I always use a small beaker of water. The water bubbles vigorously, and the temperature goes down, showing that boiling is really a vapor pressure phenomenon. Use more water if you want to avoid the problems of removing dissolved gases.

One thing to try is to first boil some water at 1 atm and this will remove the dissolved gases. Then try your experiment again. If you dont see the "boiling" then I think your friend is correct. You also can look up the Henry's law const for O₂ in the CRC handbook and determine the amount of oxygen that dissolves in tap water... also there will be some N₂ in there as well. And knowing the dissolved amount and using the ideal gas law you can calculate the VOLUME of oxygen bubbles that are created if you can degas the volume of water you started with. Then you can estimate the size and duration of bubbling to see if the volumes are aprroximately correct.

The initial bubbling is dissolved oxygen and nitrogen in the water. Water will boil in a vacuum but in doing so it looses heat very rapidly -- limiting the boiling rate. Usually you get a limited fast sublimation. Much more satisfying is ethanol or isopropal alcohol which have a higher vapor pressure and lower melting points. (I have seen benzene freeze-- but it is now classed as a carcinogen so isn't a good choice.)

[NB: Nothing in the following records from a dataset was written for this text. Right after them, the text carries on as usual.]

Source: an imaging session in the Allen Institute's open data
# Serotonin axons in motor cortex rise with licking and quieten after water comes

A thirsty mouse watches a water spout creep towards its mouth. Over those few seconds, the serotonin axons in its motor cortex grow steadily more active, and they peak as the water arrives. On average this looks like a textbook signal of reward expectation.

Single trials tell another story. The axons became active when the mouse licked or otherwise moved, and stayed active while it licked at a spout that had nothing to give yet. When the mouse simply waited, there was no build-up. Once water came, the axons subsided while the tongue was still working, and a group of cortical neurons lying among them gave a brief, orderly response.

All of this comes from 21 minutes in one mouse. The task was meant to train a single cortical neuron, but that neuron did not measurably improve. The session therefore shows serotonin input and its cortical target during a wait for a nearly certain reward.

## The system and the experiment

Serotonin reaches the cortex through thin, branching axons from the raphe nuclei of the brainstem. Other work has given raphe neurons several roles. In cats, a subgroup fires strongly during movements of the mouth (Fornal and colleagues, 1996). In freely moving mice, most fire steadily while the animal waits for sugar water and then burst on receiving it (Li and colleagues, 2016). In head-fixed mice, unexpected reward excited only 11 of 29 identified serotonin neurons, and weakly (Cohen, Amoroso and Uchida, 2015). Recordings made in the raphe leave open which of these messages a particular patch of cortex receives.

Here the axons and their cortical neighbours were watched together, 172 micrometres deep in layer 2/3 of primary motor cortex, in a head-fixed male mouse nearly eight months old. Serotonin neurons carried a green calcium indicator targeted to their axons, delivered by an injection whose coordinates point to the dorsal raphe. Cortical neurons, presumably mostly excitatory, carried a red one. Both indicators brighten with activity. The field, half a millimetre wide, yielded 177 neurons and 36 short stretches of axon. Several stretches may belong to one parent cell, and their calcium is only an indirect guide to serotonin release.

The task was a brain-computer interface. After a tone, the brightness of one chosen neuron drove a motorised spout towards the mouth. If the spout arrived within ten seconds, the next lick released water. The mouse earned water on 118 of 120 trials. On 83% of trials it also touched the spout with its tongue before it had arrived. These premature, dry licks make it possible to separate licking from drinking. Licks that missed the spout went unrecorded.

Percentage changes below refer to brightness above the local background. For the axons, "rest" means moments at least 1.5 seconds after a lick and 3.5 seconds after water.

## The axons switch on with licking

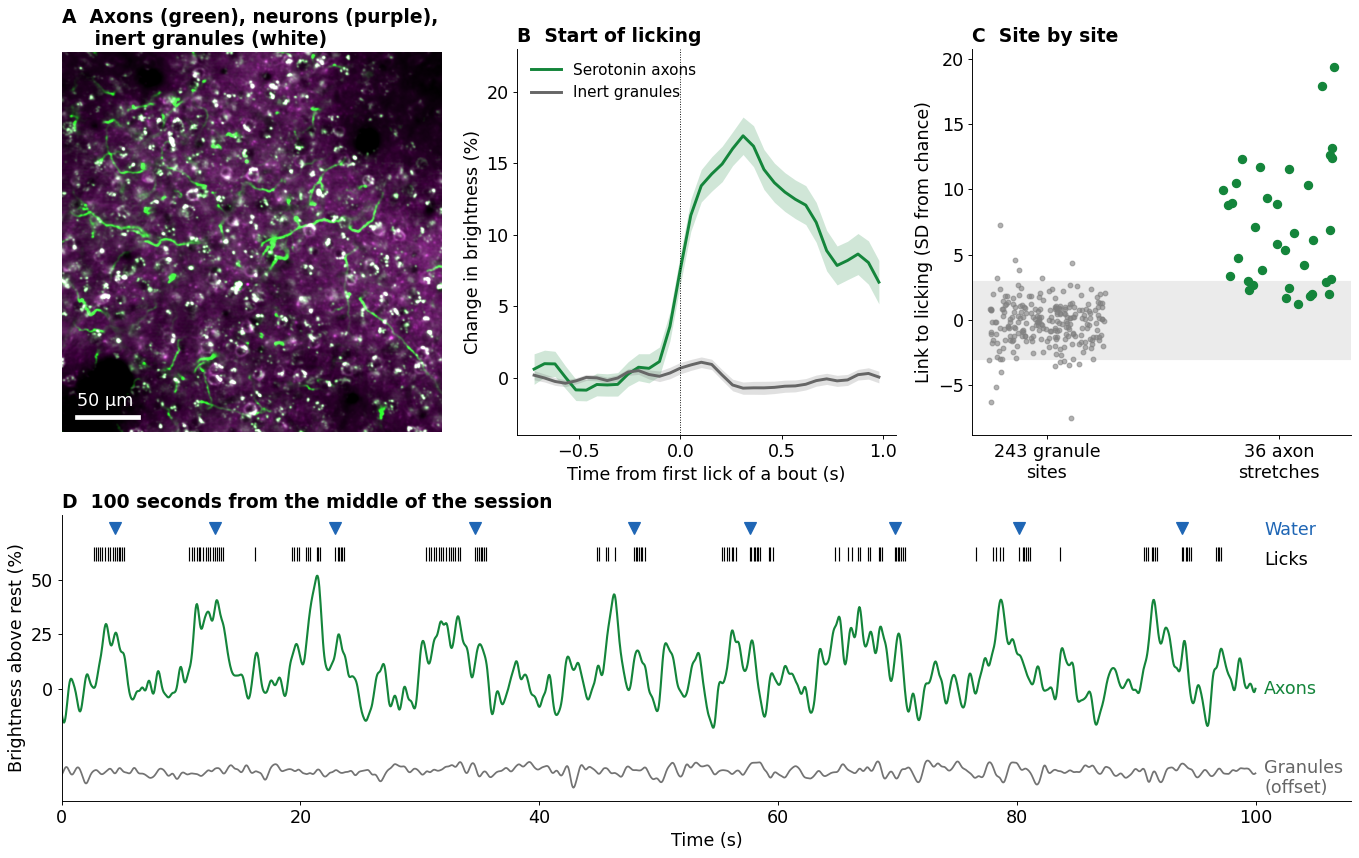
When a bout of licking began, the axons brightened by 14% (95% confidence interval 13 to 16%, 152 bouts). They were halfway up at about the moment the tongue first touched the spout, and peaked 0.3 seconds later (panel B; shading in the figures shows standard errors). The start tone had no clear effect, about 1%.

The response was widespread but uneven. All 36 stretches tended to brighten with licking, and 26 did so clearly beyond chance (panel C). The two clearest more than doubled in brightness, while one long, bright fibre barely responded. Those two, 170 micrometres apart, rose and fell together with a correlation of 0.52. Either a few axons branch across the whole field, or several raphe neurons share a common drive.

Licking also shifts the brain, here by about a micrometre, which could move a thin axon into better focus. The tissue offers a control: it is dotted with small fluorescent granules, probably age pigment, which move with the brain but should not respond to activity. They changed by −0.3% on average, and their individual changes went both ways, with 115 of 243 brightening. The axons also lagged the brain's sideways movement, reaching half their peak about 0.1 seconds later, as expected of a calcium signal.

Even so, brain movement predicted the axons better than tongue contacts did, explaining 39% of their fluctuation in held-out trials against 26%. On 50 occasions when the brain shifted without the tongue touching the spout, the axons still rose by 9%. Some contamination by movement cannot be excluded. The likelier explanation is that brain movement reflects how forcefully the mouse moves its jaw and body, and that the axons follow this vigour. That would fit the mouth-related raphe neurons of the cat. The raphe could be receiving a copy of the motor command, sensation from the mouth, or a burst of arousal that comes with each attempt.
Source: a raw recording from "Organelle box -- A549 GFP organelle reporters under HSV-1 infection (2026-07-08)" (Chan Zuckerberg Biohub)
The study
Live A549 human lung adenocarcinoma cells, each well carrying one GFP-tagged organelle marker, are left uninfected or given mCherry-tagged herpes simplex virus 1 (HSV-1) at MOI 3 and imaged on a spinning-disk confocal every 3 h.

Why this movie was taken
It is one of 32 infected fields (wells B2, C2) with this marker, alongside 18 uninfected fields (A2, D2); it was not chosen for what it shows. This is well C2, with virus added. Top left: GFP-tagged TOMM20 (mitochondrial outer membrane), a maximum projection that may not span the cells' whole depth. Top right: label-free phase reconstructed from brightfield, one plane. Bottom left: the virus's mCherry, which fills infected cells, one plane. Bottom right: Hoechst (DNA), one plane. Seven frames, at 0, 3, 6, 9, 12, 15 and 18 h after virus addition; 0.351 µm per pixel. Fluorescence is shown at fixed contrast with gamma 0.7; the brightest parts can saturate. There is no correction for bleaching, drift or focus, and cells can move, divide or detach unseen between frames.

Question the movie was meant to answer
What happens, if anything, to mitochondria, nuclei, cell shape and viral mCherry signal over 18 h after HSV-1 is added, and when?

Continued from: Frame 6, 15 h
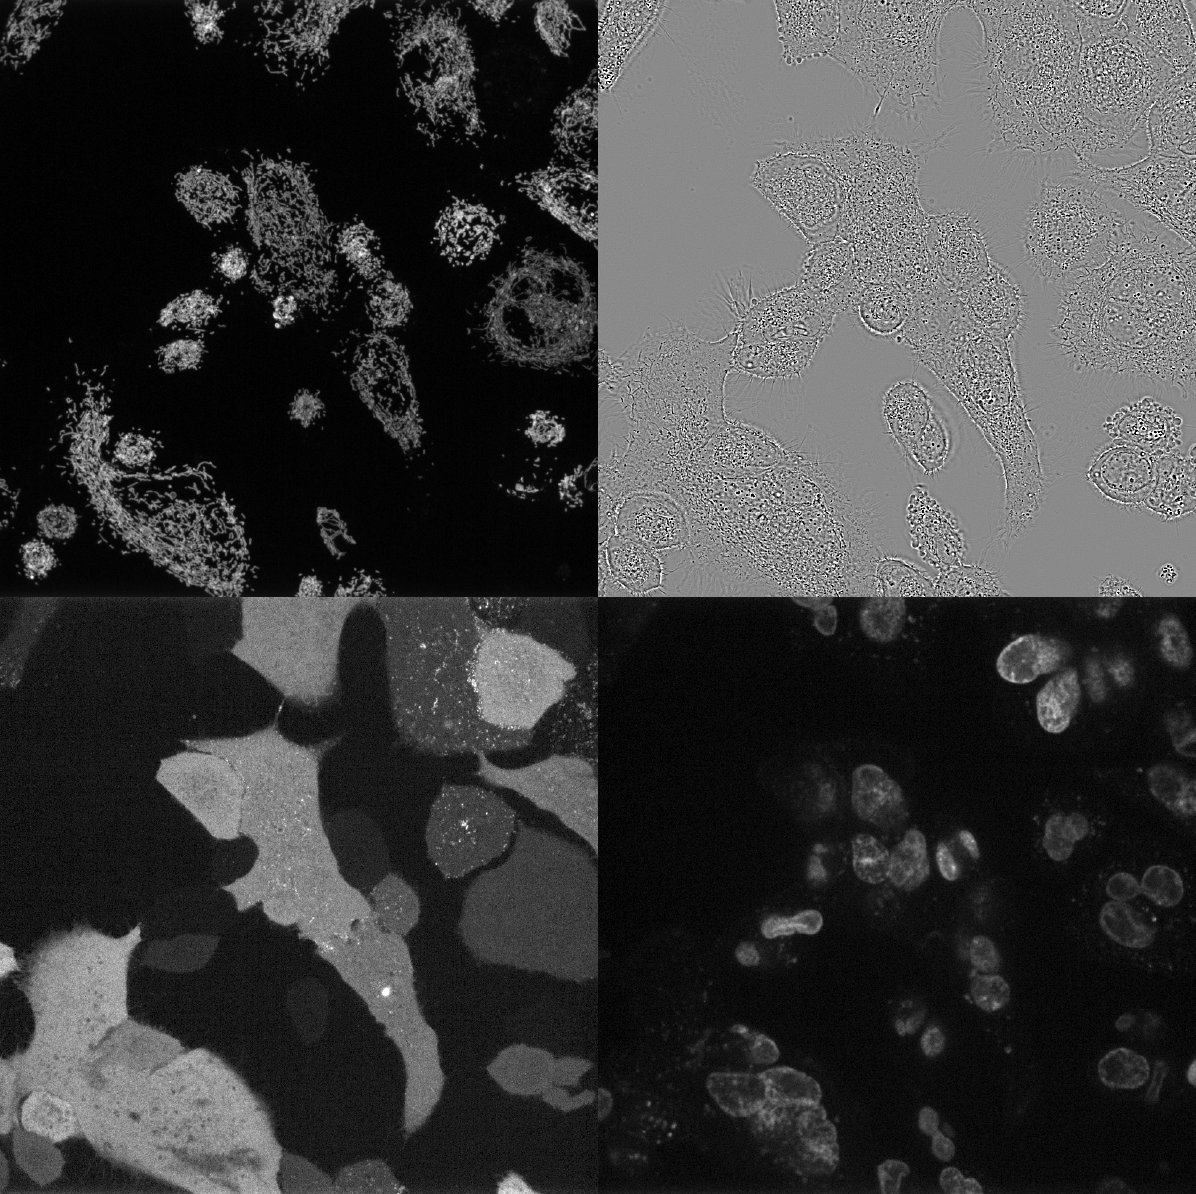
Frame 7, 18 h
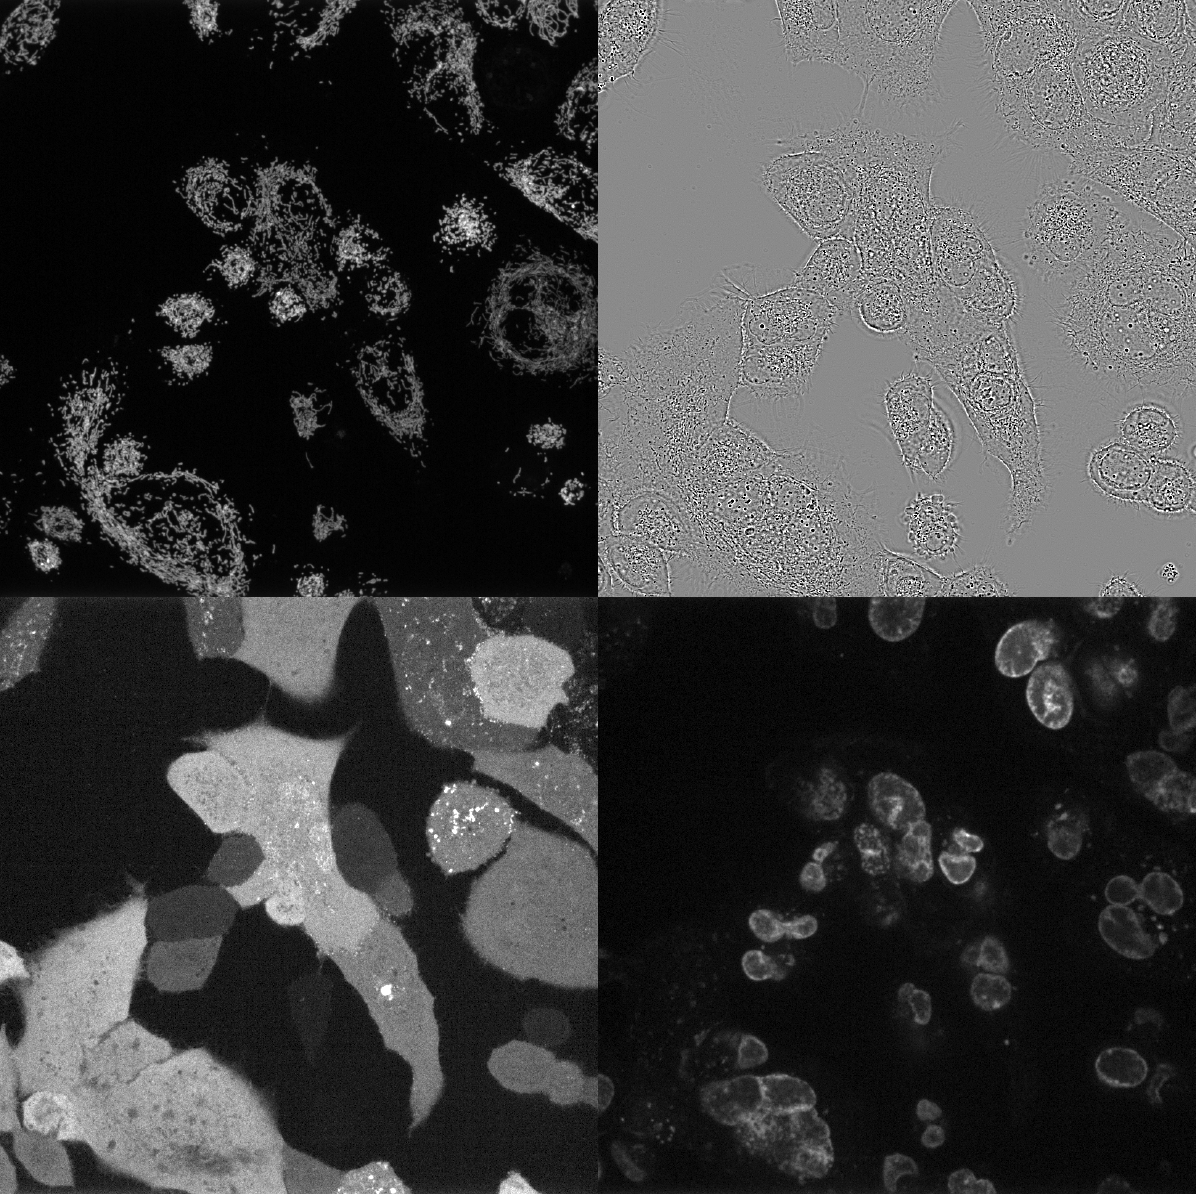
By 18 h productive infection involves nearly the whole sheet, with few cells obviously lost. Late starters bordering the central cells, faint at 15 h, have brightened severalfold, as has the giant cell, while sharp intensity steps between touching cells still argue against free mixing across those borders. These late starts could be slow first infections or spread from neighbours.

The giant cell's rounded neighbour has gained large, bright puncta as its already fragmented mitochondria drew into a tighter cluster; viral assembly or vesicle build-up are both possible. In the earliest, multinucleate region, mitochondria form shorter, sparser pieces over the packed nuclei and a dense band along one flank. In one central cell the pieces are still short but now circle a cleared nucleus, so organelles are being repositioned, with no clear sign of threads re-forming. Across the field connected mitochondrial pieces are at their shortest, about 11 µm against 19 µm at 9 h.

More nuclei have Hoechst-rimmed, darker interiors, and the central nuclei have also drawn together. DNA staining within nuclei is about twice as uneven as at the start, with no such change in uninfected cells, as expected from chromatin margination. One small cell that has blebbed since 12 h is now rounder with mCherry near background, while a lower-right cell that blebbed at 15 h is smooth again, keeping shape change an unreliable infection marker.

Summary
HSV-1 delivers its genome to the nucleus, and the infected A549 cells then make viral proteins, including the mCherry reporter. From 0 to 3 h no reporter showed and a probable mitosis finished, but mitochondria were already lengthening. At 6 h two cells carried faint mCherry. At 9 h several cells were clearly positive, the first had probably fused with a negative neighbour, and a first nucleus showed chromatin pressed into a rim and bar, consistent with viral replication compartments. By 12 h central cells had filled with mCherry and rimmed nuclei were commoner. By 15 to 18 h nearly all the sheet was positive, although many touching cells kept very different levels. Mitochondria were longest at 6 to 9 h, then became shorter, granular or clustered around nuclei from 12 h, unevenly. Cells retracted and gaps widened; some rounded or blebbed, at times reversibly, but few were obviously lost. Cell-to-cell differences in genome dose or activation probably explain the asynchrony; onset differing by over 3 h is known from other HSV-1 work (PMC5671993), and spread from neighbours could contribute later.

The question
Largely. mCherry is absent at 0 to 3 h, present in two cells at 6 h, definite at 9 h and nearly sheet-wide by 18 h. Hoechst-rimmed, darker interiors appear at 9 h and spread through 18 h, though one optical plane misses some nuclei; two uninfected fields show no rise in nuclear unevenness. Connected mitochondrial pieces average 14 µm at 0 h, 17 to 19 µm at 3 to 9 h and 11 µm at 18 h. Two other infected fields show the same rise and fall, three uninfected fields neither, so both phases are probably infection effects, although the infected sheets are also sparser. Early elongation agrees with other work, where fragmentation comes late (PMC11045090). Free space grows from about 15% at 3 h to 30%, while uninfected sheets divide and close, so retraction fits infection at the population level; in single cells, shape is a poor marker, because blebbing also occurs at background mCherry. Hoechst dims similarly without virus, so its dimming is not an infection effect; TOMM20-GFP dims only somewhat more than in controls.

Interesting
1. Mitochondria lengthened before most cells showed any mCherry, then shortened as reporter accumulated. Early viral proteins or stress signalling may first favour fusion and later fission, or cell shape may drive both. The two phases are fairly certain, the cause is not. Test: track single cells from virus addition, with inactivated virus and with DRP1 inhibition.

2. A cell negative at 6 h shared its positive neighbour's exact mCherry level and mitochondrial network by 9 h, and the nuclei then drew together. Fusion is the likeliest reading, fairly sure but not proven; the nuclei could then gather along microtubules. Test: membrane label, mixing of two differently labelled cell populations, nocodazole.

3. Bright mCherry puncta enlarged in the giant cell's neighbour by 18 h, yet stayed sparse in some cells with brighter diffuse signal. They could be viral assembly sites, endosomes taking up neighbours' particles, or reporter aggregates. The puncta are certain, their identity unknown. Test: capsid, glycoprotein and lysosome co-staining; blocking viral DNA replication.

The boiling of water is more pronounced if the water is held in a large hgeat sink -- i.e. something large enough to prevent the rapid cooling. On the other hand, placing a sealed thermometer in the dish makes the demo more impressive-- but be sure it is sealed! An electronic thermistor based one will work well -- but I have seen inexpensive LCD's damaged by vacuum despite their being sealed...
This is a case where the old red alcohol type works quite well.